Никто ничего не пропустил
Евгения Милова о форме жизни, оказавшейся непобедимой
Светская жизнь в России более или менее в обмороке с сентября 2008 года. Все движется по нисходящей с тех недосягаемых теперь куршевельских вершин, попадавших в безраздельное пользование российских бизнесменов, чиновников и политиков (помните, тогда всем было можно) каждые новогодние каникулы. Однако на нее, светскую жизнь, машут, дают водички, и она как-то оправляется. И так все последние двенадцать лет. Бывает, машут сильно, получается Олимпиада в Сочи или чемпионат мира по футболу — планетарного масштаба светские события. Бывает, наоборот, рубль как рухнет в два с лишним раза, и живущие ивент-бюджетами предприниматели шепчут побелевшими губами: «Больше никто ничего не будет устраивать». Но потом снова происходит что-то оптимистическое, и становится почти как раньше. С каждым новым таким «почти» старожилам светских хроник кажется, что эта чудесная глянцевая круговерть чуть теряет в блеске и лоске, немного блекнет, сжимается, беднеет, будто реальность в «Пене дней» Виана. Шарики, конечно, чаще всего те же, но радуют уже не так.
Нет ничего удивительного, что в мартовском номере 2020 года светский аналитический ежемесячник Tatler выпустил колонку, посвященную карго-культивированию зарубежных терминов FOMO (fear of missing out) и JOMO (joy of missing out). Мол, страх пропустить что-то классное сменился радостью, что ты пропустил что-то, что другие считают классным, но ты уже тертый калач и знаешь точно, что не пропустил ничего. Как раз к моменту выхода этого текста в свет коронавирус захватил мир, и все отправились на карантин проверять свое JOMO на прочность. Эксперимент, конечно, не чистый: до поры до времени каждый сидел дома с гарантией, что ничего не пропускает. И все-таки как бы ни сетовали светские львицы на непомерную загруженность вечеринками до локдауна, от его объявления до первого инстаграм-челленджа типа «смотрите, как я в вечернем платье и лучших бриллиантах выношу мусор» прошло не больше недели.

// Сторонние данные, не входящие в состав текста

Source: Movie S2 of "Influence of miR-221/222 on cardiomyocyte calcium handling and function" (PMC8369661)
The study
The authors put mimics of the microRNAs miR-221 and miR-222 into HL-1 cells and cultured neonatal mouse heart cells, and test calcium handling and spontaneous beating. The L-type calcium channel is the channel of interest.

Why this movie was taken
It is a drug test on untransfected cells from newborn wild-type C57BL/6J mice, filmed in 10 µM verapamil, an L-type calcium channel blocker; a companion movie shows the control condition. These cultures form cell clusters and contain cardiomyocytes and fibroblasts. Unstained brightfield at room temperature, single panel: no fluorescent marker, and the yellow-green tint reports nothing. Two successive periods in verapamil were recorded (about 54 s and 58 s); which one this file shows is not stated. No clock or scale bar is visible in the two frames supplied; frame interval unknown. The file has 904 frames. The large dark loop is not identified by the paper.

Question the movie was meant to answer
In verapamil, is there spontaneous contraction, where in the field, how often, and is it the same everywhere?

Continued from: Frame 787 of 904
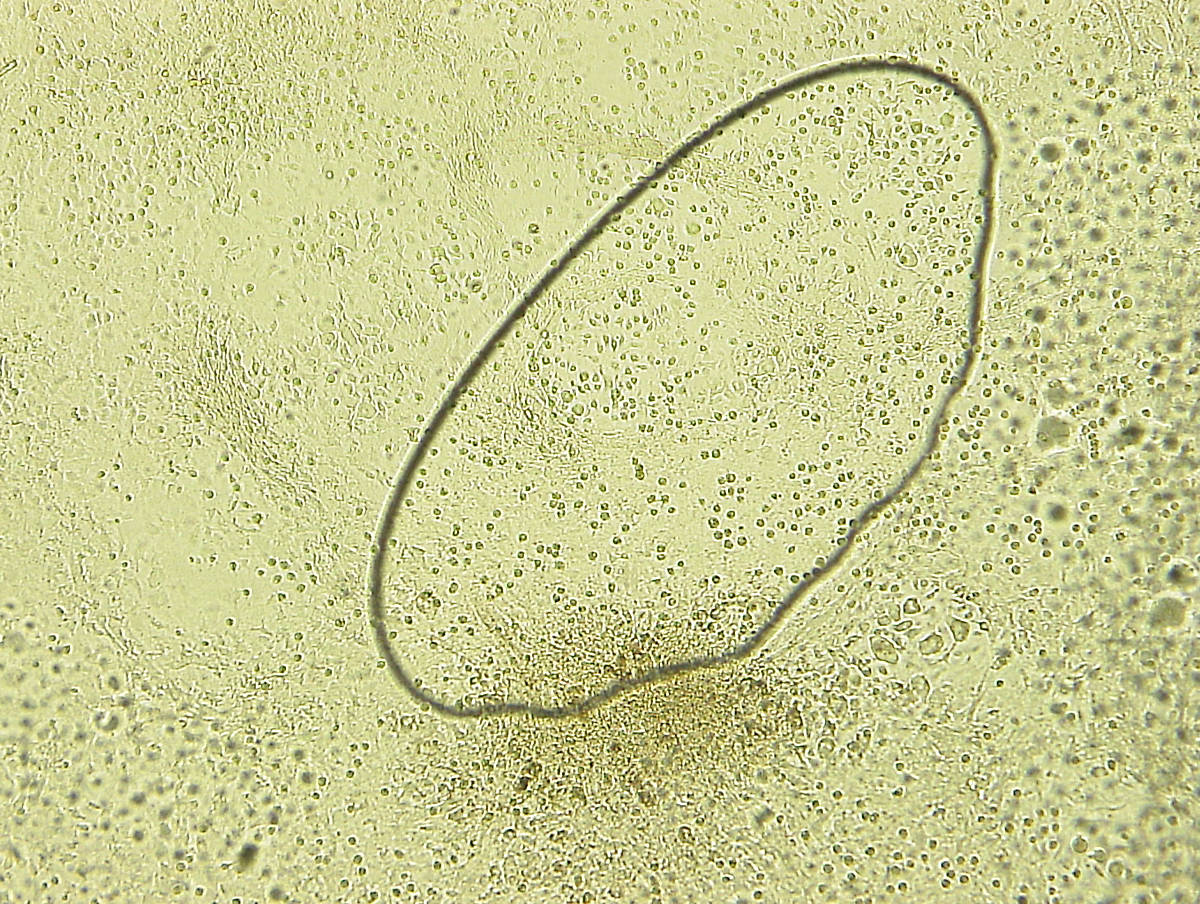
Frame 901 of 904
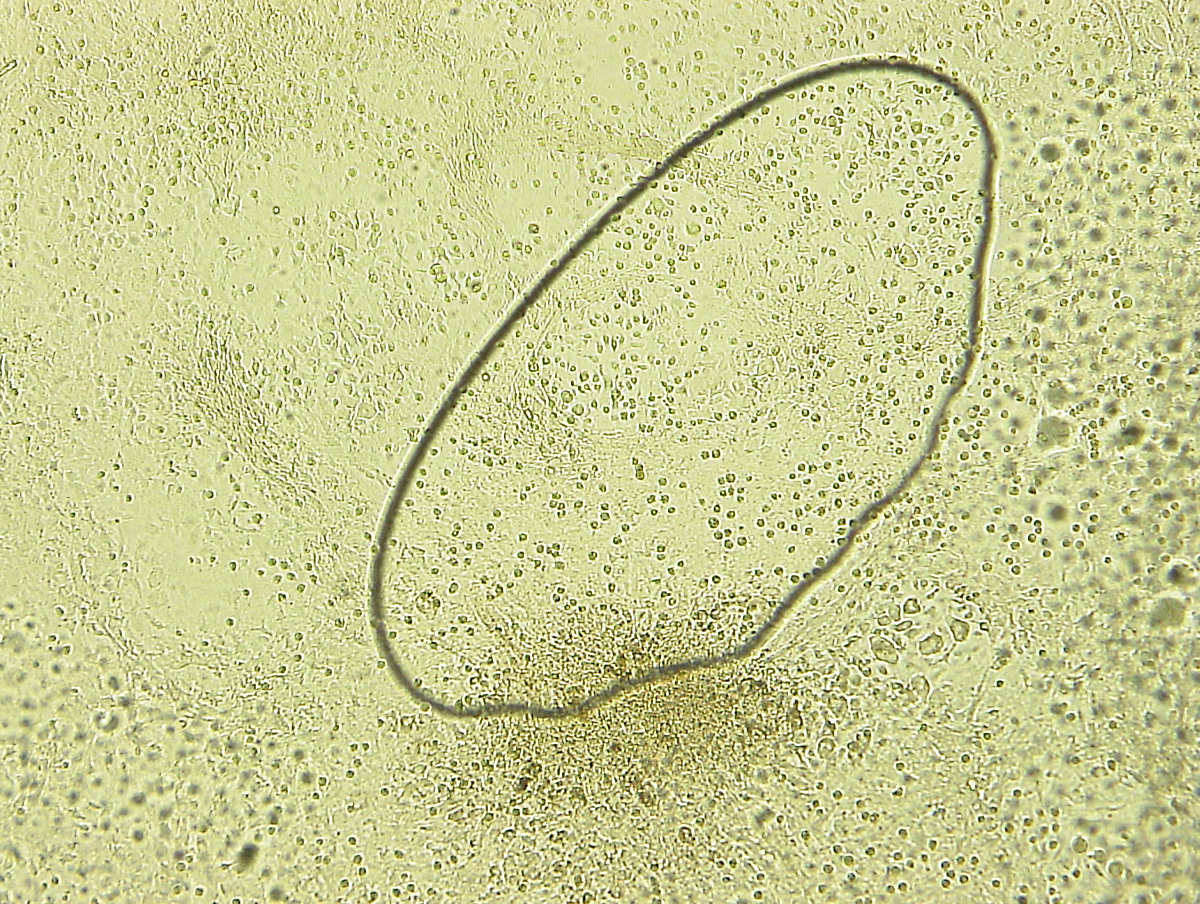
The dense cluster twitches weakly at the start, rests for nearly 3 s, fires a last volley of three weak to moderate twitches in about 0.75 s, and then shows no contraction for more than 3 s. Its pulls here are roughly a third to two thirds as strong as those in the middle of the recording. The cells that move most are still the cluster's own, and they still converge on its middle.

The volleys have thus become rarer and weaker toward the end, which suggests a declining drive or calcium supply under verapamil. The final rest is about as long as the longest earlier ones, so it does not yet show that beating has stopped.

The strand and neighbouring cells hold still. Two loose bodies, one crossing the loop's interior and one outside it, drift in parallel at similar speeds, as expected of medium flow rather than beating.

Overall, spontaneous contraction survives in verapamil as dozens of twitches, grouped in volleys and, after the opening seconds, confined almost wholly to this cluster. Residual L-type current, T-type channels or sarcoplasmic reticulum release could sustain them.

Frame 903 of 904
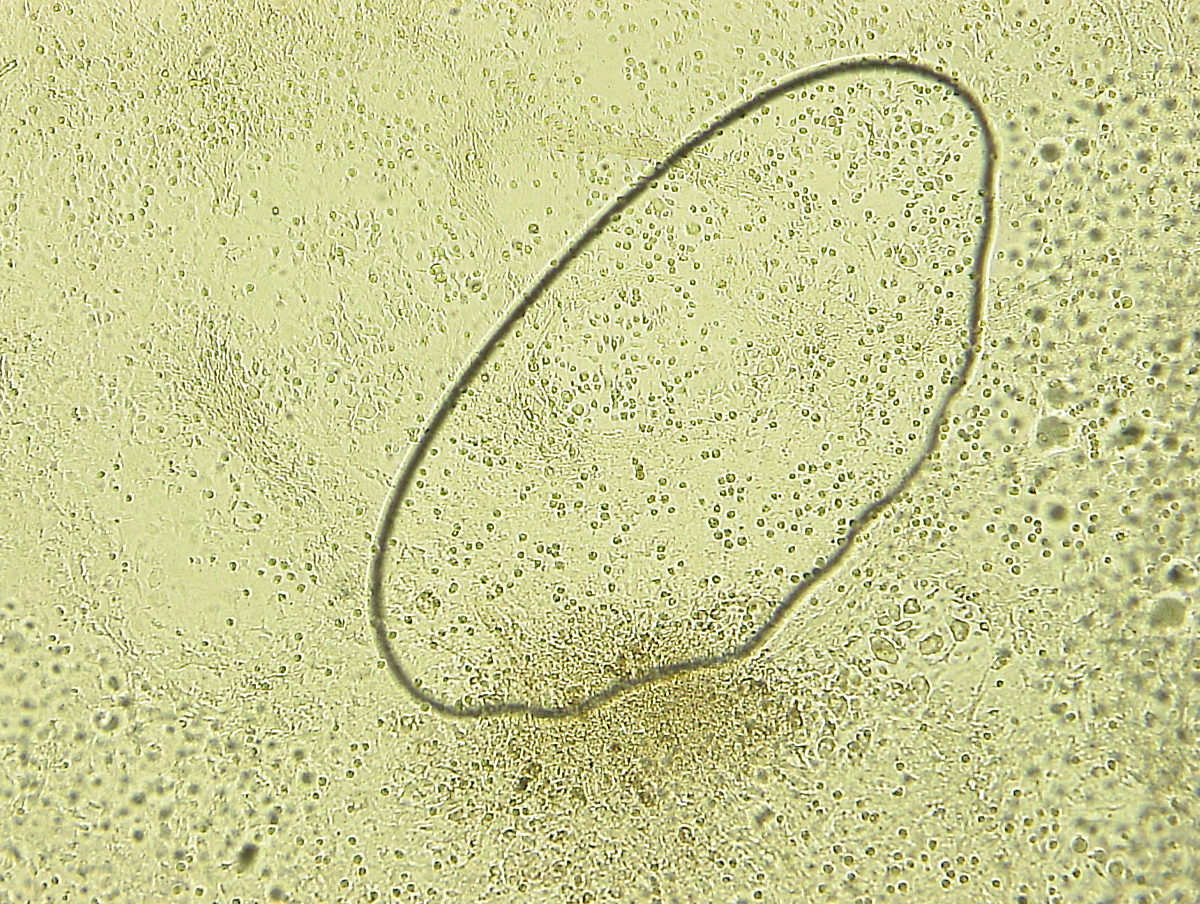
The dense cluster remains relaxed at the end of the recording. The dark cell body on its outer flank keeps its resting place relative to the loop and the blurred lump, and the large rounded cells beside the cluster hold their spacing. The finer grain within the cluster is redrawn without displacement, so it reflects compression rather than shortening. The aligned strand is also still.

This step lasts only about 0.12 s in real time, but it closes a rest of about 3.5 s since the last twitch. The recent volleys began about every 3 s, and more than 4 s have passed since the last one began, so the next is overdue. That fits a drive that is still slowing, though one late volley cannot show that the pacemaker has failed.

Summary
In newborn heart cultures, spontaneously depolarising myocytes excite neighbours through gap junctions. L-type calcium entry normally triggers sarcoplasmic reticulum release and shortening, and SERCA and sodium-calcium exchange then allow relaxation. Verapamil should weaken that trigger.

Times assume the file plays one recorded period in real time (54 to 58 s). The dense cluster at the loop's lower edge beats from the first half second. Cells converge on its middle and recoil within about a quarter of a second, in roughly 46 clear twitches and several weaker ones. They come in irregular runs: single beats, or volleys of two to six, with rests of 1 to 3 s. In the first few seconds a patch of cells on the cluster's outer side contracts with it and cells beyond the other flank shift; these responses fade and are almost gone by about 10 s. The cluster's own pulls grow to a maximum around 16 s and weaken over the last 10 s. The last twitch is near 52 s. It ends relaxed, not in contracture, so its resting calcium probably stays low. The aligned strand crossing the loop never pulls, while loose bodies drift with the medium.

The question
Yes, spontaneous contraction survives 10 µM verapamil. It occurs in the dense cluster and, only early on, in small groups beside it. The rate averages about 50 clear twitches a minute, but it is uneven: intervals range from about a quarter of a second to about 3 s. Late in the movie volleys start 2.5 to 3 s apart, and more than 4 s have passed since the last one began when the recording ends.

Activity is not the same everywhere. The untreated companion movie shows what appears to be the same field. There the cluster beats about as often per distinct image (48 in 437, against 46 in 452), but with roughly half the relative variation in interval. The outer patch contracts with it throughout, and the strand contracts steadily at its own, slightly faster rhythm. If both were filmed at the same rate, verapamil has here silenced other sites and broken up the rhythm more than it has cut the cluster's beat count. One field in each condition cannot establish a general effect.

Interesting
1. The strand beats in the control and is still in verapamil, while the cluster carries on. The strand therefore contains contractile cells, and its stillness is unlikely to mean fibroblasts. The cluster may rely less on L-type current; T-type channels can speed spontaneous contraction in neonatal rat myocytes (PMC6212903). Survival is notable because another L-type blocker, nifedipine, has been reported to suppress spontaneous electrical activity completely in cardiomyocyte cultures (PMC9541716). Confident of the difference, unsure of its cause. Calcium imaging with T-type block or ryanodine would separate the sources.

2. The cluster's beats group into volleys, and the outer patch drops out within seconds. Verapamil block that builds with activity and lifts at rest could explain both, as could loss of conduction between groups. Moderate confidence in the pattern, low in the mechanism. Voltage imaging across cluster and patch, and washout, would test it.

3. The loop's upper edge creeps slowly outward past attached cells between frames 1 and 903, while its edge at the cluster hardly moves. It is therefore not fixed to the cell layer there. It could be a bubble or fluid boundary pinned by the cluster, which might alter local drug or oxygen supply. Confident of the creep, unsure of its identity. Refocusing and replacing the medium would test this.

Дальше онлайн начал стремительно воспроизводить формы активности, к которым мы привыкли в офлайне, будь то тренировка или поход в музей. Светских увеселений эта тенденция тоже коснулась. Ежевечерне инстаграм и другие соцсети заполнялись свидетельствами званых ужинов, прямыми эфирами с интервью или лекциями. Светские фотографы овладели техниками удаленных репортажных съемок, популярные шефы придумали, как подать ужин из семи перемен на сто персон через курьеров, ведущие благотворительных аукционов научились строго и озорно смотреть в глаза каждому потенциальному жертвователю через объектив камеры на ноутбуке. Как только ограничения ослабили, герои светских хроник кинулись встречаться, хотя до этого уверяли, что им и онлайн очень друг с другом хорошо.
В июле и августе стало очевидно, что каникулы сильнее любых других обстоятельств: почти ничего не случалось в Москве, все фигуранты разлетелись. Упрямые — в Европу, оптимисты — в российские регионы. Зато уже с начала сентября и до новых пиков заболеваемости график светских мероприятий если не дотянулся до благостного 2007-го, то точно вышел на докрымский уровень. Когда статистика заболевших за сутки стала превышать весеннюю, светские собрания стали компактнее и тише, но, если кто-то пытался снова устроить зум-вечеринку, она проходила с кромешным неуспехом. Хотя понятно, что, если нас снова совсем закроют, в онлайне снова что-нибудь придумают. В общем, как бы свысока к светской жизни ни относились абсолютно все — и те, кто ею живут, и те, кто ее игнорируют, и те, кому она недоступна,— она, как выяснилось, совершенно необходима и непобедима.